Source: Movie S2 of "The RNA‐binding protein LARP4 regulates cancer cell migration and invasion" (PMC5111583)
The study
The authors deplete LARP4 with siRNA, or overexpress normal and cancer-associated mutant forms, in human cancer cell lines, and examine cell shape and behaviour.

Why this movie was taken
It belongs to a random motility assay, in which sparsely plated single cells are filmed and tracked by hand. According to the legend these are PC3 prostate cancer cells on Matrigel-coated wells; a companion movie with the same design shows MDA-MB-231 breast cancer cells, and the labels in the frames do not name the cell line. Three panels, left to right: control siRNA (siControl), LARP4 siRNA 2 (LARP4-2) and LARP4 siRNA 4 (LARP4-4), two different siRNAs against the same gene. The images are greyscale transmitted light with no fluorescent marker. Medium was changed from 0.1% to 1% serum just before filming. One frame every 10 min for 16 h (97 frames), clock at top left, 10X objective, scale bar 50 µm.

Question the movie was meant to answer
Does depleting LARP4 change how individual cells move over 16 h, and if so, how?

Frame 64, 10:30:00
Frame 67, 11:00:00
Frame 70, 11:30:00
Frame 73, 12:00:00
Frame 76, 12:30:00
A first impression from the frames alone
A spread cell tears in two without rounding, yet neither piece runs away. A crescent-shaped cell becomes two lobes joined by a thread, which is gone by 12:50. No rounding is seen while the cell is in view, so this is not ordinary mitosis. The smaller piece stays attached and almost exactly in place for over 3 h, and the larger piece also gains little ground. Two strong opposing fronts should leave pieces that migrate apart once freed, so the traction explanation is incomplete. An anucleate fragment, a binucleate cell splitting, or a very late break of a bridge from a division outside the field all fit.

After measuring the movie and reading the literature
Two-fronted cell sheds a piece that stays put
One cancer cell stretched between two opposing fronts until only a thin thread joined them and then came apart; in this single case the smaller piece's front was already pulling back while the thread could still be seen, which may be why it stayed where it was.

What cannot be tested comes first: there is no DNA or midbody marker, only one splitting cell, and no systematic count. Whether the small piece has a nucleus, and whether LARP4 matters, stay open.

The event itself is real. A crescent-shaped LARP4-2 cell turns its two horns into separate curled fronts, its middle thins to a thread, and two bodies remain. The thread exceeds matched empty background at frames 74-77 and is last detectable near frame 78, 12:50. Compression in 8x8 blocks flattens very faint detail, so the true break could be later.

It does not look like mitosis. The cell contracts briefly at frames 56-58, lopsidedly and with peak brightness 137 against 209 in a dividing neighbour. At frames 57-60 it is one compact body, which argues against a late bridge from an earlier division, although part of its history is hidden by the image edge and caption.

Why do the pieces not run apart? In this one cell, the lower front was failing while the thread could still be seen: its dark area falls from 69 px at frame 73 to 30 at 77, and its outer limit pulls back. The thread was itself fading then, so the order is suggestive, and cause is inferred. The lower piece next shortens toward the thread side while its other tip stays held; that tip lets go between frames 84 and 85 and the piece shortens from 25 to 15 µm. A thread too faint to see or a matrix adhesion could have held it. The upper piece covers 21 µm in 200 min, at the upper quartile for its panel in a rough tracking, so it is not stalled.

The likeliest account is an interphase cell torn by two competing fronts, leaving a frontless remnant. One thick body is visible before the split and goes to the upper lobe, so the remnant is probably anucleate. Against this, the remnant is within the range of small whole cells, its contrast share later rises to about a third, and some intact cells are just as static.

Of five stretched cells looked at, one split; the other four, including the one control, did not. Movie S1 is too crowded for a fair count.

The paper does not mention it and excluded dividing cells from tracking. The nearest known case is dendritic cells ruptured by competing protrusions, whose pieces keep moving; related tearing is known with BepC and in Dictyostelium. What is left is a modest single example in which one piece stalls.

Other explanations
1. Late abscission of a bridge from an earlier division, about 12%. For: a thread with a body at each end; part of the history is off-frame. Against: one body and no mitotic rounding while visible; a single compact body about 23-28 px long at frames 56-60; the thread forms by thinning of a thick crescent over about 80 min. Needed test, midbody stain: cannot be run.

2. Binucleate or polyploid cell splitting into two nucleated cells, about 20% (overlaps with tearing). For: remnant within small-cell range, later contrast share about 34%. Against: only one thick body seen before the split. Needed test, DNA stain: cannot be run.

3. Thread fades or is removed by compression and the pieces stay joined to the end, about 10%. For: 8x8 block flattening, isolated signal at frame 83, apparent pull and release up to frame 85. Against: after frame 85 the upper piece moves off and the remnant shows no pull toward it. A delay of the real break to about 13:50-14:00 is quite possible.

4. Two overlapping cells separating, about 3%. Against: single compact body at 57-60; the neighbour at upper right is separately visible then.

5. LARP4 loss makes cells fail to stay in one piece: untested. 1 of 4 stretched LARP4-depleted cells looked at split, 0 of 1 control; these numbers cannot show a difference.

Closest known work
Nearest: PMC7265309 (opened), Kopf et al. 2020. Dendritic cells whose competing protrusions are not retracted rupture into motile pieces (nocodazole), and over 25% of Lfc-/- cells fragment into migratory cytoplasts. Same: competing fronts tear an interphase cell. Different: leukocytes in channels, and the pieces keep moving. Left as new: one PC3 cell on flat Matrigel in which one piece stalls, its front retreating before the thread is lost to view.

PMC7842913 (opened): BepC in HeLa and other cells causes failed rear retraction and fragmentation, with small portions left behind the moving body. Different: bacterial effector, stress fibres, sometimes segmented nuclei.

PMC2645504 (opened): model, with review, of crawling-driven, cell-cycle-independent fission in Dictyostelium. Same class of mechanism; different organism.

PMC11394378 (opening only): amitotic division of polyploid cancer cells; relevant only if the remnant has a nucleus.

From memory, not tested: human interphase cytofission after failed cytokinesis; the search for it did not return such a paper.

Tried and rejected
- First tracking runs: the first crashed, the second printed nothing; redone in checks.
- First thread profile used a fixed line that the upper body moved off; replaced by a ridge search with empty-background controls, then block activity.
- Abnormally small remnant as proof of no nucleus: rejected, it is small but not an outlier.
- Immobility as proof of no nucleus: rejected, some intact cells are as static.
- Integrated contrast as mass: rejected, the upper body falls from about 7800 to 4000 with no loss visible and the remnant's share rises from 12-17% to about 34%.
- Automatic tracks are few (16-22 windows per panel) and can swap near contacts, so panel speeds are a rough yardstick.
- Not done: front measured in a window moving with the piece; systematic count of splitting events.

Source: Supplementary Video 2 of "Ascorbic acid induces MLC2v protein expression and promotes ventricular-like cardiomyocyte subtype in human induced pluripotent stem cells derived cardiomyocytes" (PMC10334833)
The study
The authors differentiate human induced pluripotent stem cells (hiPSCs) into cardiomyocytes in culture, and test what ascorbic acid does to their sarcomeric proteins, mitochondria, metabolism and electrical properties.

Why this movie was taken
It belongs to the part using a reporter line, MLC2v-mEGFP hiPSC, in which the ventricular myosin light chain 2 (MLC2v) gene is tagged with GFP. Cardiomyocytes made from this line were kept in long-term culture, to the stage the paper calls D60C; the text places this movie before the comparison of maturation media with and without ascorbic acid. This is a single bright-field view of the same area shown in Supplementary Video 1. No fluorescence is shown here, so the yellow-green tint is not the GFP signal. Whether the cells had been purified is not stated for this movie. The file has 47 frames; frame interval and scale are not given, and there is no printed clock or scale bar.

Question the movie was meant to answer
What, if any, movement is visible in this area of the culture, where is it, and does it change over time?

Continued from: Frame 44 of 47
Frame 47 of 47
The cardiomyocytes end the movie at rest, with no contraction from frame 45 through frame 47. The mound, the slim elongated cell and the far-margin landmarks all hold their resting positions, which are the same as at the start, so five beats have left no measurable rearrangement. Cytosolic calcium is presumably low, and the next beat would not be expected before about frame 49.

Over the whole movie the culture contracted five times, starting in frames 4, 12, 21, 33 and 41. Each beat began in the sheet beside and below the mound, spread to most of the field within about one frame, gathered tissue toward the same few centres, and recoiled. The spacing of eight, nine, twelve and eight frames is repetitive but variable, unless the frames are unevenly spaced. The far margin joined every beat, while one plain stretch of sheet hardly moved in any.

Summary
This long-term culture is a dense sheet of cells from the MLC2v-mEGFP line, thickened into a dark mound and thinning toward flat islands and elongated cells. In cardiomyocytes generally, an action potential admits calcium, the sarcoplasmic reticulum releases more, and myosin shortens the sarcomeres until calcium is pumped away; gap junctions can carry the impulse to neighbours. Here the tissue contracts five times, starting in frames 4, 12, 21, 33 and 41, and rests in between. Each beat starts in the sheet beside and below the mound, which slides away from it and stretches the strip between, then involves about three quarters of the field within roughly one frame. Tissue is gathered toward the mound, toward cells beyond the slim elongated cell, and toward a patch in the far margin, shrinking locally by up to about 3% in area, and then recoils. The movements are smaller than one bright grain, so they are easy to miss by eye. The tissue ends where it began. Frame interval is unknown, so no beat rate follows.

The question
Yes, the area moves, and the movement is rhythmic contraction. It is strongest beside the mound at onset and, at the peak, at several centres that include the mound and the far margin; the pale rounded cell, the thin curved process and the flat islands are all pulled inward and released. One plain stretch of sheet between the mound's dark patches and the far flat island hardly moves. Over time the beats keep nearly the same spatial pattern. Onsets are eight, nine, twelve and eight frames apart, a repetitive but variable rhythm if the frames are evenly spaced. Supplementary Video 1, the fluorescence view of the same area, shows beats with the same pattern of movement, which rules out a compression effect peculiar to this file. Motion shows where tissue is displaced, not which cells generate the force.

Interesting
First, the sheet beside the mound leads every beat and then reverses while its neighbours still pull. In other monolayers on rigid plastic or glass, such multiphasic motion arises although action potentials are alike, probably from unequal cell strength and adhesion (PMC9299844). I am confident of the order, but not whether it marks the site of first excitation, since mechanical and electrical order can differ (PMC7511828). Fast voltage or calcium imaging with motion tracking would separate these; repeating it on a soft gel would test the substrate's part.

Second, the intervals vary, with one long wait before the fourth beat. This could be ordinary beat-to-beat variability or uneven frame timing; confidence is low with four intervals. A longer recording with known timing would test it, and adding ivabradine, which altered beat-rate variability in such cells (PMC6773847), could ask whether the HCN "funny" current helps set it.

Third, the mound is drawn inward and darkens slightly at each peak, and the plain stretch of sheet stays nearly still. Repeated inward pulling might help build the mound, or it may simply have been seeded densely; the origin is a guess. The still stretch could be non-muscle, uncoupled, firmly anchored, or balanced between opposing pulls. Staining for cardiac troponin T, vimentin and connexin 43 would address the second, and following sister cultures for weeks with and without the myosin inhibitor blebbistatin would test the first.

------------------------

Work instructions: Among the entries, find every line holding "authors" and return it.

Reply:
The authors deplete LARP4 with siRNA, or overexpress normal and cancer-associated mutant forms, in human cancer cell lines, and examine cell shape and behaviour.
The authors differentiate human induced pluripotent stem cells (hiPSCs) into cardiomyocytes in culture, and test what ascorbic acid does to their sarcomeric proteins, mitochondria, metabolism and electrical properties.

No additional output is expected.